I am sure there are a whole bunch of other things that might be done to improve MW QA. The point of this message is to initiate a discussion on what those might be.
Please note that there are some parser tests which in theory should pass but never did in any version (thus they were not implemented in the software).
On Thu, Jul 16, 2009 at 5:55 PM, dan nessettdnessett@yahoo.com wrote:
I have never been a QA engineer. However, it doesn't require great experience to see that the MW software development process is broken. I provide the following comments not in a destructive spirit. The success of the MW software is obvious. However, in my view unless the development process introduces some QA procedures, the code eventually will collapse and its reputation will degrade.

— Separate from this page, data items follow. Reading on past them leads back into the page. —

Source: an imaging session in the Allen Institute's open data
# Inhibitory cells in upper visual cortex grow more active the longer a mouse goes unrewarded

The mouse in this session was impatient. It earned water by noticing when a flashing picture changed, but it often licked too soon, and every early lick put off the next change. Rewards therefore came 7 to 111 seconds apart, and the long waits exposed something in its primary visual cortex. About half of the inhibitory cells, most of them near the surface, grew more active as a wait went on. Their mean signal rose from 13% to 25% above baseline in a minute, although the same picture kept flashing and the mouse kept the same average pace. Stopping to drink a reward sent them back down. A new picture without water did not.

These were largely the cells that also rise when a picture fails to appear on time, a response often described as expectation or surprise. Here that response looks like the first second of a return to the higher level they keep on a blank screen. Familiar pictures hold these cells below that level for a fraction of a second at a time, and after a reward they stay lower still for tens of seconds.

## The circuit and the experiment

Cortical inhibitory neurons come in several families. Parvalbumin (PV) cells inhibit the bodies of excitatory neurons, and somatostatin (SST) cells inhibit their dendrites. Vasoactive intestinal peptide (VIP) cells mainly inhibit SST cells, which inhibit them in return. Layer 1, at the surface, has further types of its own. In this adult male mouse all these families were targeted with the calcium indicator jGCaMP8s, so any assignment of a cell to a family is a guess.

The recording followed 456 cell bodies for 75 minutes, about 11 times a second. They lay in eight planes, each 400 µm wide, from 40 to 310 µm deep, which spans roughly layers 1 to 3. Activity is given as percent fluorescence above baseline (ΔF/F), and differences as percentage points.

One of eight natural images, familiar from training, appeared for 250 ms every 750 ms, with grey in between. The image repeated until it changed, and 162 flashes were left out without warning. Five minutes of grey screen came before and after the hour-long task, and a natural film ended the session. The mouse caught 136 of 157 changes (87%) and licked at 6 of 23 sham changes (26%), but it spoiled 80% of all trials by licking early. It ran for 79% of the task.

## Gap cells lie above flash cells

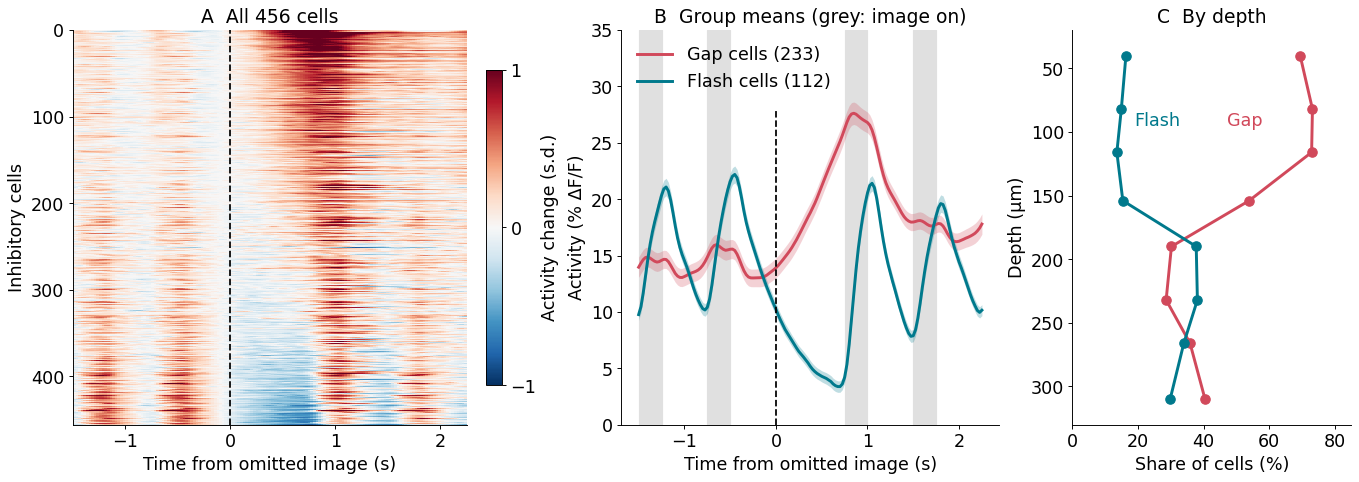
When an image was omitted, 233 cells (51%) became more active, by 10 points on average. I call them gap cells. Another 112 (25%), the flash cells, were driven by the images and faded when one was missing. They began to respond within about 50 ms of image onset. The remaining 111 were mostly weaker versions of flash cells. The groups are two ends of a continuum, but a cell's place on it was stable: omission responses in the two halves of the task correlated at 0.90.

Gap cells made up 72% of the cells at 40–116 µm and only 33% at 190–310 µm. Flash cells went the other way, from 15% to 35%. Inhibitory cells at the top of this cortex thus mostly build up between pictures, while a tenth of a millimetre lower many more follow the pictures themselves. Their axons may act at other depths.

VIP cells are known to be suppressed by familiar images and to ramp up during omissions in this task (Garrett et al., 2020, eLife), so many gap cells are probably VIP cells. However, gap cells were also 69% of the cells at 40 µm, in layer 1, where VIP cells are normally a minority. Other superficial types probably behave the same way. Flash cells are likely a mixture of PV and SST cells.

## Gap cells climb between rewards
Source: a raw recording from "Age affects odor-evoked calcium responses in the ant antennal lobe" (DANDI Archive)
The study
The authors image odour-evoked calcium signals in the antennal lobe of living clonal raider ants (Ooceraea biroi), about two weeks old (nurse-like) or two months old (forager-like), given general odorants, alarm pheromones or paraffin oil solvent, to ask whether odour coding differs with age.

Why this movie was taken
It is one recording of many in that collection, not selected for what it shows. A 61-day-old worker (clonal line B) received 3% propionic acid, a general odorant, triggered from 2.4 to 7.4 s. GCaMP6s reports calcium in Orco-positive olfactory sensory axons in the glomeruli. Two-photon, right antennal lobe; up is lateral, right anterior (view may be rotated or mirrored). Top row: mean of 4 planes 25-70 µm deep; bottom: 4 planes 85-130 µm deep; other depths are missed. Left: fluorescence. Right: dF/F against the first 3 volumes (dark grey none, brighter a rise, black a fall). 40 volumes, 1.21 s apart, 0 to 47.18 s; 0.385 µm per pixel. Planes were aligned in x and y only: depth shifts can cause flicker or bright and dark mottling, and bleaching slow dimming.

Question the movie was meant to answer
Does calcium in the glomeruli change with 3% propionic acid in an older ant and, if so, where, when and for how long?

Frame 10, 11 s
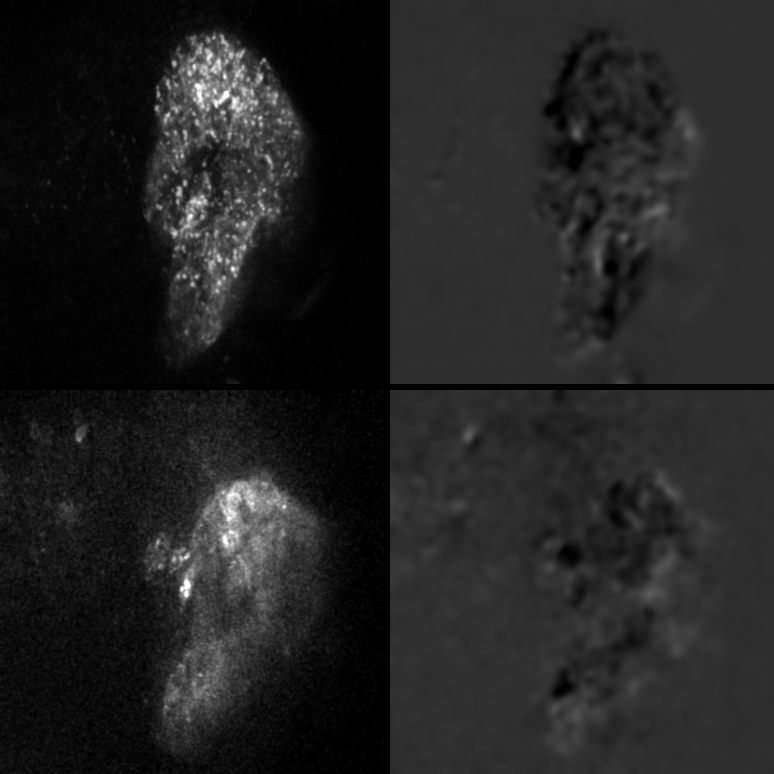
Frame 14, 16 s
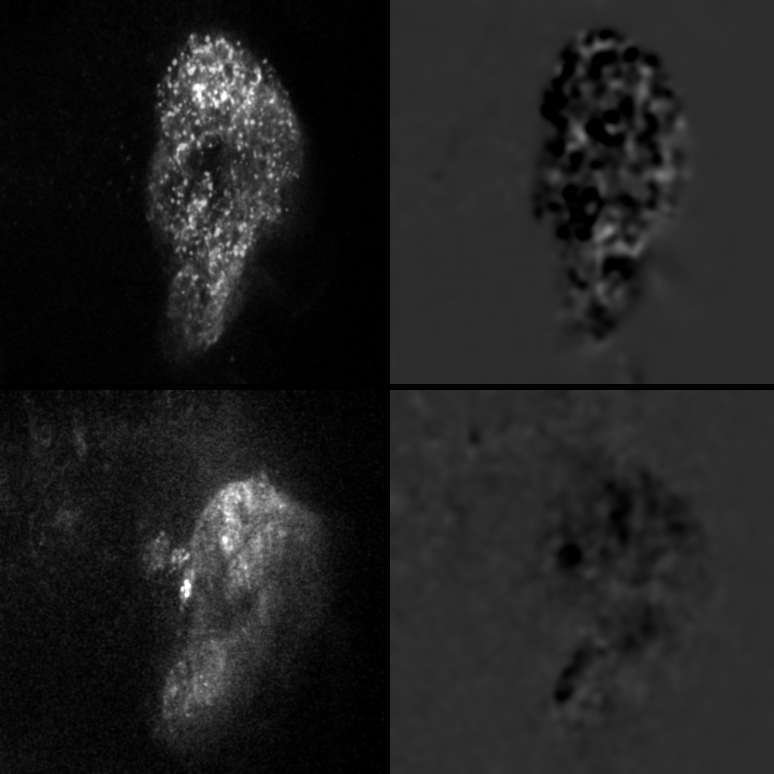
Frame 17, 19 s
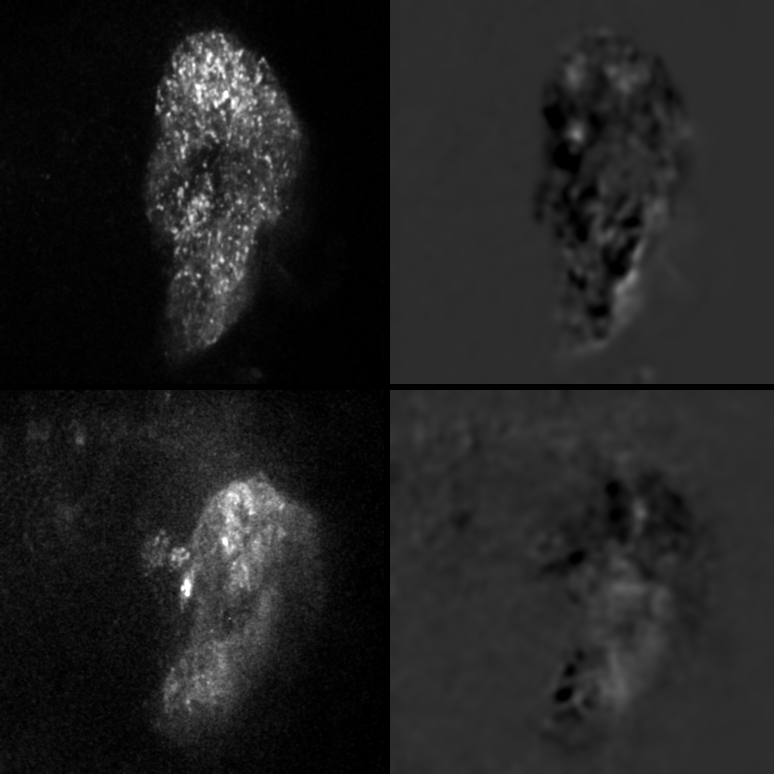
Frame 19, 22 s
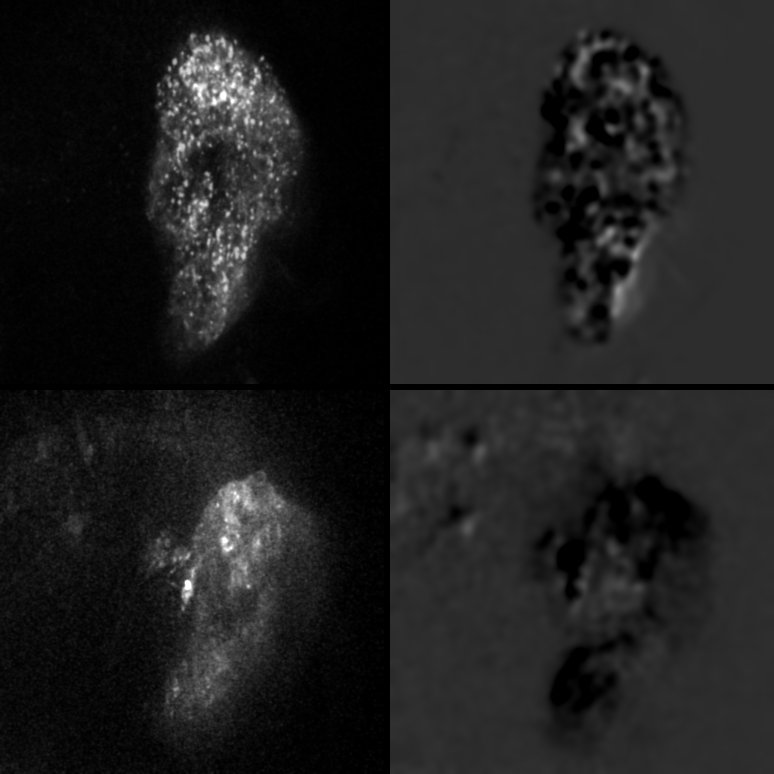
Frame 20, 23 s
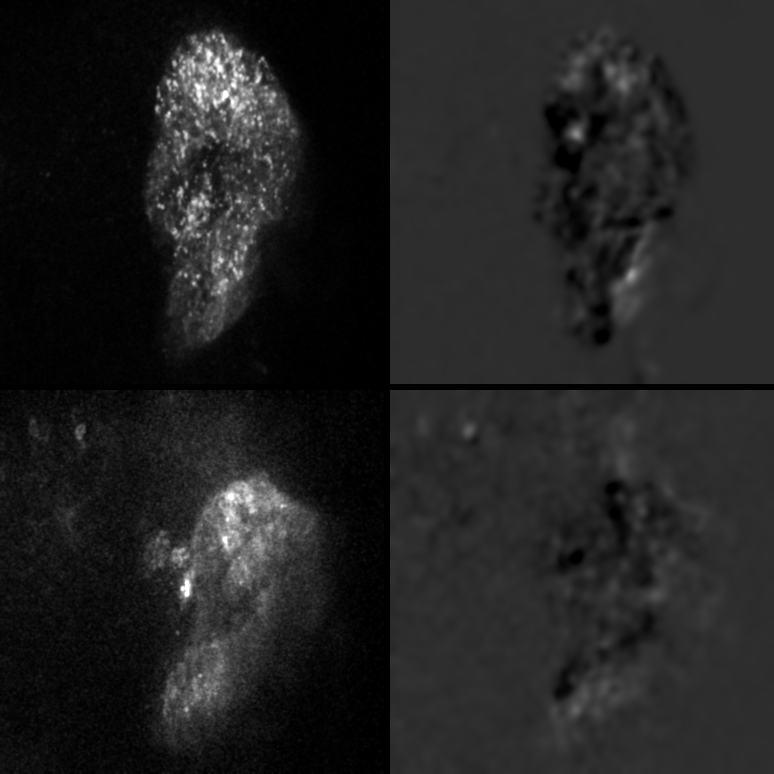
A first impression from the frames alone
Compact calcium-like rises begin after the odour valve closes and show little decline by the end of the recording. Seen in frames: none of the four patches is clear during the pulse. They appear afterwards, return to the same places after each jolt, and are still about 23 to 49% above baseline at 47 s. The lateral patches stay brighter at later jolts than at the first, when they fell below baseline. Established: direct odour-evoked calcium in sensory axons usually starts within a second or so of odour arrival and falls after it ends. Inference: a late, persistent rise in a few sets of Orco-positive axons could come from lingering vapour or ligand trapped in sensilla, slow modulation of terminals, an off- or after-response, or spontaneous activity. The notes record that a steadier propionic acid recording of this ant rises at the same four places and its ethylpyrazine recording does not, which argues against chance displacement. Without a solvent trial, the odour is not shown to be the cause.

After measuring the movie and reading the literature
Ant's smell centres light up after acid puff ends
In three old ants given a five-second puff of propionic acid, 8 of 9 smell-map spots I timed brightened mainly after the puff and stayed bright to the end of the recording; the cause is untested, but slow arrival and clearing of this sticky acid is the likeliest.

Olfactory sensory axons usually report an odour quickly: calcium climbs while the odour is present and falls afterwards (established knowledge). In this old ant given 3% propionic acid, the lateral lobe does little during the pulse; then compact patches brighten one after another and stay bright.

First, what is missing: there is no solvent trial, vapour trace, calcium-independent channel or 3D registration. The link to propionic acid rests on 4 of 4 movies of that odour (three ants) against 0 of 2 of others, only one of them in this ant.

The first reader was mostly right: three of the four areas stand. Four lateral or anterior patches sit near or below baseline in the pulse and in frames 9-14, then reach +0.29 to +0.48, at half-height by 18.6 to 24.7 s; an inner spot comes first, at 11.4 s. The posterior flank patch is edge movement.

This movie jolts in depth, so repetition is the key test. In the same ant's second propionic acid movie all five sites rise again, in the same fitted order, at 13.5 to 27.1 s. The lateral maps correlate at 0.71, above all 246 displaced comparisons; ethylpyrazine gives 0.25. Two other ants show well-bounded spots reaching half-height at 17 to 18 s and ending at +0.5 and +1.3. A 4-methyl-3-heptanone movie rises in the pulse and decays, but that ant is young and the dose is 48%.

Some results cut the other way. The correlation is 0.68 or 0.57 with other baselines and smoothing. Pixel timing agrees only at 0.42, and region medians do not reproduce the full order. Texture within patches changes, as depth shift would do. Surroundings also rise in the repeat and ant 2. Two of six detected rises in the repeat have no counterpart in main. One of nine timed sites, deep in ant 3, switches on in the pulse, near 6 s.

The likeliest explanation is mundane: carboxylic acids stick to surfaces, and in a Teflon olfactometer their output climbed through a 60 s pulse and some was recovered afterwards (PMC3715246). A slow ramp crossing receptor thresholds would recruit glomeruli in order, the most sensitive first. This is inference; slow sensory kinetics remain possible.

The source paper reports propionic acid responses, but no passage read describes a late, lasting course; figures were not visible. Its peak measure averages frames 9-14, when the four clear patches are at or below baseline here, so it could undercount; I did not rerun it. A vapour trace at the antenna and this ant's paraffin oil trials would decide it.

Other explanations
1. Depth drift or mottling. For: strong jolts in this movie; each panel averages 4 planes 15 µm apart, so tissue can move into or out of the sampled planes; texture in patches changes; dark neighbours flank the inner spot. Against: same sites in a steadier repeat, none in ethylpyrazine, large rises without large falls, well-bounded spots in other ants. It explains the posterior flank patch. For the lateral patches: about 0.15.

2. Slow intrinsic kinetics (transduction, ligand held by binding proteins, modulation of terminals) with a normal pulse. For: half-rises differ by over 10 s within a recording. Against: nothing direct; a threshold on a slow ramp predicts the same order. About 0.15.

3. Off-response or rebound after inhibition. For: weak negative values in the pulse at the anterior patch (-0.11) and in ant 2 (-0.09); Drosophila axons give negative then off responses to propanoic acid (PMC5960692). Against: +0.09 at the anterior patch in the repeat; half-rise is about 4-20 s after valve closing and signals do not decline. About 0.07.

4. Spontaneous activity or arousal. For: no solvent trial. Against: repeated sites, 4 of 4 against 0 of 2. About 0.05.

5. Acid changing pH at the indicator. Against: patches are discrete (inference). Below 0.03.

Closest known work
Nearest for the cause: PMC3715246 (opened): carboxylic acids including propanoic acid climb slowly through an olfactometer and are partly recovered after the pulse, attributed to adsorption. Same odour; no animal, different apparatus.

Nearest for the signal: PMC5960692 (opened): Drosophila sensory-axon calcium with on, off and prolonged classes; propanoic acid gave negative then off responses in some glomeruli. Differs: most positive responses fell rapidly at offset and reached baseline within the 20 s recording; pulses checked with a photoionisation detector.

PMC11265976 (opened): source paper; same odour and tissue, no late lasting course in the text read.

PMC9925048 (opened): locust receptor neurons with delayed and offset motifs, over a much shorter course.

PMC13733831 (abstract only): spontaneous calcium events in pupal O. biroi; not adult odour trials.

PMC4735300 (listing only): prolonged tonic responses from a fly larval receptor.

PMC10334690, the group's earlier antennal lobe paper: not available, so unchecked.

Left as new: the late, lasting, site-repeating course in the ant antennal lobe with 3% propionic acid.

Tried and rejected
- Posterior flank patch: edge movement.
- Whole-lobe brightening: main shallow mean ends at about 0.96 of baseline.
- First-three-frame baseline for the repeat: the brain shifts there; later frames used.
- Pixel-level half-rise correlation: rho 0.42, neighbouring pixels not independent, p-value ignored; region medians do not reproduce the full order.
- Early deep responses in the main ant, its repeat and ant 2: none clear in frames 9-14. Deep planes of the repeat do show late rises; not analysed further.
- Patch (168,221): follows jolts.
- Sigmoid fits at ethylpyrazine patches: small negative or meaningless amplitudes.

Could averaging or excerpting produce it? In part. Only two means of 4 planes (8 of 33) are available, rebuilt from 8-bit panels, so depth motion can change a patch, and true 3D registration is impossible. The dF/F display was not used for numbers; saturation is about 0.05%. It is unlikely to give the same sites in two trials, but it is not excluded for a single patch. The clip ends at 47 s, so how long the rises last is unknown.

My interest in MW (the software, not the organization) is driven by a desire to provide an enhancement in the form of an extension. So, I began by building a small development environment on my machine (a work in progress). Having developed software for other organizations, I intuitively sought out what I needed in terms of testing in order to provide a good quality extension. This meant I needed to develop unit tests for my extension and also to perform regression testing on the main code base after installing it. Hence some of my previous questions to this email list.
It soon became apparent that the MW development process has little or no testing procedures. Sure, there are the parser tests, but I couldn't find any requirement that developers had to run them before submitting patches.

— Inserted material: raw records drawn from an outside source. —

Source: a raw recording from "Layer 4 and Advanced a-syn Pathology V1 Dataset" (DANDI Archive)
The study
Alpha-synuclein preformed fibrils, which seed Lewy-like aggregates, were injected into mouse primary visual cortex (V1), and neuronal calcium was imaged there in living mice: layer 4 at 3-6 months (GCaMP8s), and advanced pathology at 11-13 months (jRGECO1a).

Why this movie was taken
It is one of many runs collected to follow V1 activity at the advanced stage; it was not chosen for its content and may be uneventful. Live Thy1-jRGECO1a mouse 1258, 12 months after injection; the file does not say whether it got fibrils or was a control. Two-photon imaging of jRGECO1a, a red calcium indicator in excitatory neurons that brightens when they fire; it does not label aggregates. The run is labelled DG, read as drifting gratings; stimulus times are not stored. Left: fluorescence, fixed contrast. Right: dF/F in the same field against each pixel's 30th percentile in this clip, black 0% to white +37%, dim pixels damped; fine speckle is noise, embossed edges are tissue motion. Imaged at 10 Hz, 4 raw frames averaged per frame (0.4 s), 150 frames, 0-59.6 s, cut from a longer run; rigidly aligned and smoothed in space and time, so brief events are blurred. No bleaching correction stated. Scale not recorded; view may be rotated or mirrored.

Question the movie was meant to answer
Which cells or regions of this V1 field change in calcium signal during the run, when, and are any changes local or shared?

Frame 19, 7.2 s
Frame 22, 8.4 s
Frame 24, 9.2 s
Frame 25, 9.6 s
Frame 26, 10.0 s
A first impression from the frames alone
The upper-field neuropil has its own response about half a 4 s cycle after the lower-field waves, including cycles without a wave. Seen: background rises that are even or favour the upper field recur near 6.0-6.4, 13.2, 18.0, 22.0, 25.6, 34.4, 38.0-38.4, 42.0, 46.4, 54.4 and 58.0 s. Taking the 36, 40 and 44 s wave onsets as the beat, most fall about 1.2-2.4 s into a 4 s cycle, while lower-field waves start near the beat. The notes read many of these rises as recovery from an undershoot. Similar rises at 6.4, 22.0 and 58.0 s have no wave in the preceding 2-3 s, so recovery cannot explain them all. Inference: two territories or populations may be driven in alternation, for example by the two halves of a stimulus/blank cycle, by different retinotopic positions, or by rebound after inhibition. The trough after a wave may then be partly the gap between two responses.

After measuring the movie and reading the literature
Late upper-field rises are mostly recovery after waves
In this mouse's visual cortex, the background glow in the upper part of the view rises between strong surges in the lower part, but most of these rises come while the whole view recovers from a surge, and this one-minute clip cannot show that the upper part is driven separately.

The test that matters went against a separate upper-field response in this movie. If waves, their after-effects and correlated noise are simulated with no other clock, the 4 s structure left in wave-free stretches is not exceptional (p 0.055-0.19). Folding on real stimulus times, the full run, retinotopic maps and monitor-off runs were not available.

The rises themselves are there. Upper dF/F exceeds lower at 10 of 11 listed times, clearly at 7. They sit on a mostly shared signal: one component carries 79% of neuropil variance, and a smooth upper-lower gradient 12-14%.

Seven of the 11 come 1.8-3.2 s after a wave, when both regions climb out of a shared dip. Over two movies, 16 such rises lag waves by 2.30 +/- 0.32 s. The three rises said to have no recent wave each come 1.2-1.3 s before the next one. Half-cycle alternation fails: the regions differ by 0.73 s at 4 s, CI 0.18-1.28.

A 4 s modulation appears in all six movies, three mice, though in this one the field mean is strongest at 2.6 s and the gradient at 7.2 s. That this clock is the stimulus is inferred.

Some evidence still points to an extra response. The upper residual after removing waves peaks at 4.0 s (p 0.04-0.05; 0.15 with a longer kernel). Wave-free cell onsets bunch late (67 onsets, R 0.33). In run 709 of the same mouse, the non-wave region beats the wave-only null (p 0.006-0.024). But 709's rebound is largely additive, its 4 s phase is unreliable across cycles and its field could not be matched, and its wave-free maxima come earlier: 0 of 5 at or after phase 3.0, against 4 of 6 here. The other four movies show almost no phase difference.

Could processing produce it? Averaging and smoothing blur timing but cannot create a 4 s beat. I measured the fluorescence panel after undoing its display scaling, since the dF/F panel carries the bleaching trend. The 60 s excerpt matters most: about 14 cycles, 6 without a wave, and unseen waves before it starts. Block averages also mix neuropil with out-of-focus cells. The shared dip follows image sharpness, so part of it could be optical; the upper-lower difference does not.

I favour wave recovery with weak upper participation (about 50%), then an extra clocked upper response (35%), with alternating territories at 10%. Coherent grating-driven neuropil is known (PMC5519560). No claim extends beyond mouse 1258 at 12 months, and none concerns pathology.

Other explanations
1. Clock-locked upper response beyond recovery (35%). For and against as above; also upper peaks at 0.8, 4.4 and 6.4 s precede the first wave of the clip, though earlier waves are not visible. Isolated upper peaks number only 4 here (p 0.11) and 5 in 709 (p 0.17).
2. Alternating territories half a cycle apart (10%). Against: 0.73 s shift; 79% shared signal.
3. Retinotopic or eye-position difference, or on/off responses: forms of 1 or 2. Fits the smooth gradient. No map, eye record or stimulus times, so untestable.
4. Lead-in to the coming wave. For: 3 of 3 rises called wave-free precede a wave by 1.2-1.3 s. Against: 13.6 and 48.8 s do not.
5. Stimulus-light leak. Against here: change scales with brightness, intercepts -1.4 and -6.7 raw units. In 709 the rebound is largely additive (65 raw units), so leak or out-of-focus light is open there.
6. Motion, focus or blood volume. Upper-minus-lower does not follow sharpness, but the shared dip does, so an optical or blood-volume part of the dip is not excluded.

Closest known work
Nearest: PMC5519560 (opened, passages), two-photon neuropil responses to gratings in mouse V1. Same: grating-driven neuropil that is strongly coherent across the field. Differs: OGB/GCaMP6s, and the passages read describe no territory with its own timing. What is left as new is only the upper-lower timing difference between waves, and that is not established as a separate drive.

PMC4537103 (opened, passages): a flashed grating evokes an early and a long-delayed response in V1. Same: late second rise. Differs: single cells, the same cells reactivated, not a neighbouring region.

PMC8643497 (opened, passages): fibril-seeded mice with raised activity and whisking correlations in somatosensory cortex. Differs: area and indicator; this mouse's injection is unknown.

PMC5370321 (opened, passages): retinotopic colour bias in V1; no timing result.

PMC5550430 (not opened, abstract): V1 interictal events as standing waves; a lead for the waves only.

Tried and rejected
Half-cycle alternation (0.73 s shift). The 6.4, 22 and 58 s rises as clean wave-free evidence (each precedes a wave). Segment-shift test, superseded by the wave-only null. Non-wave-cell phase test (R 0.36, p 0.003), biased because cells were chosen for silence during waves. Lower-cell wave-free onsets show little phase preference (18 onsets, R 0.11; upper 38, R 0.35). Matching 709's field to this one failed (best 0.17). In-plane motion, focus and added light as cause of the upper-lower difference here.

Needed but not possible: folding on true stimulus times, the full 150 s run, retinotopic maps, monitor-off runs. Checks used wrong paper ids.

Out of curiosity, I decided to download 1.16a (r52088), use the LocalSettings file from my local installation (1.14) and run some parser tests. This is not a scientific experiment, since the only justification for using these extensions in the tests is I had them installed in my personal wiki. However, there is at least one thing to learn from them. The results are:
Mediawiki 52088 Parser Tests
Extensions : 1) Nuke, 2) Renameuser, 3) Cite, 4) ParserFunctions, 5) CSS Style Sheets, 6) ExpandTemplates, 7) Gadgets, 8) Dynamic Page List, 9) Labeled Section Transclusion. The last extension has 3 require_once files: a) lst.php, b) lsth.php, and c) compat.php.
Test Extensions ParserTests Test Fails
1 1,2,3,4,5,6,7,8,9 19 2 1 14 3 2 14 4 3 14 5 4 14 6 5 14 7 6 14 8 7 14 9 8 14 10 9 (abc) 19 11 9 (a) 18 12 9 (ab) 19 13 1,2,3,4,6,7 14
Note that the extension that introduces all of the unexpected parser test failures is Labeled Section Transclusion. According to its documentation, it is installed on *.wikisource.org, test.wikipedia.org, and en.wiktionary.org.
I am new to this development community, but my guess is since there are no testing requirements for extensions, its author did not run parser tests before publishing it. (I don't mean to slander him and I am open to the correction that it ran without unexpected errors on the MW version he tested against.)
This rather long preamble leads me to the point of this email. The MW software development process needs at least some rudimentary QA procedures. Here are some thoughts on this. I offer these to initiate debate on this issue, not as hard positions.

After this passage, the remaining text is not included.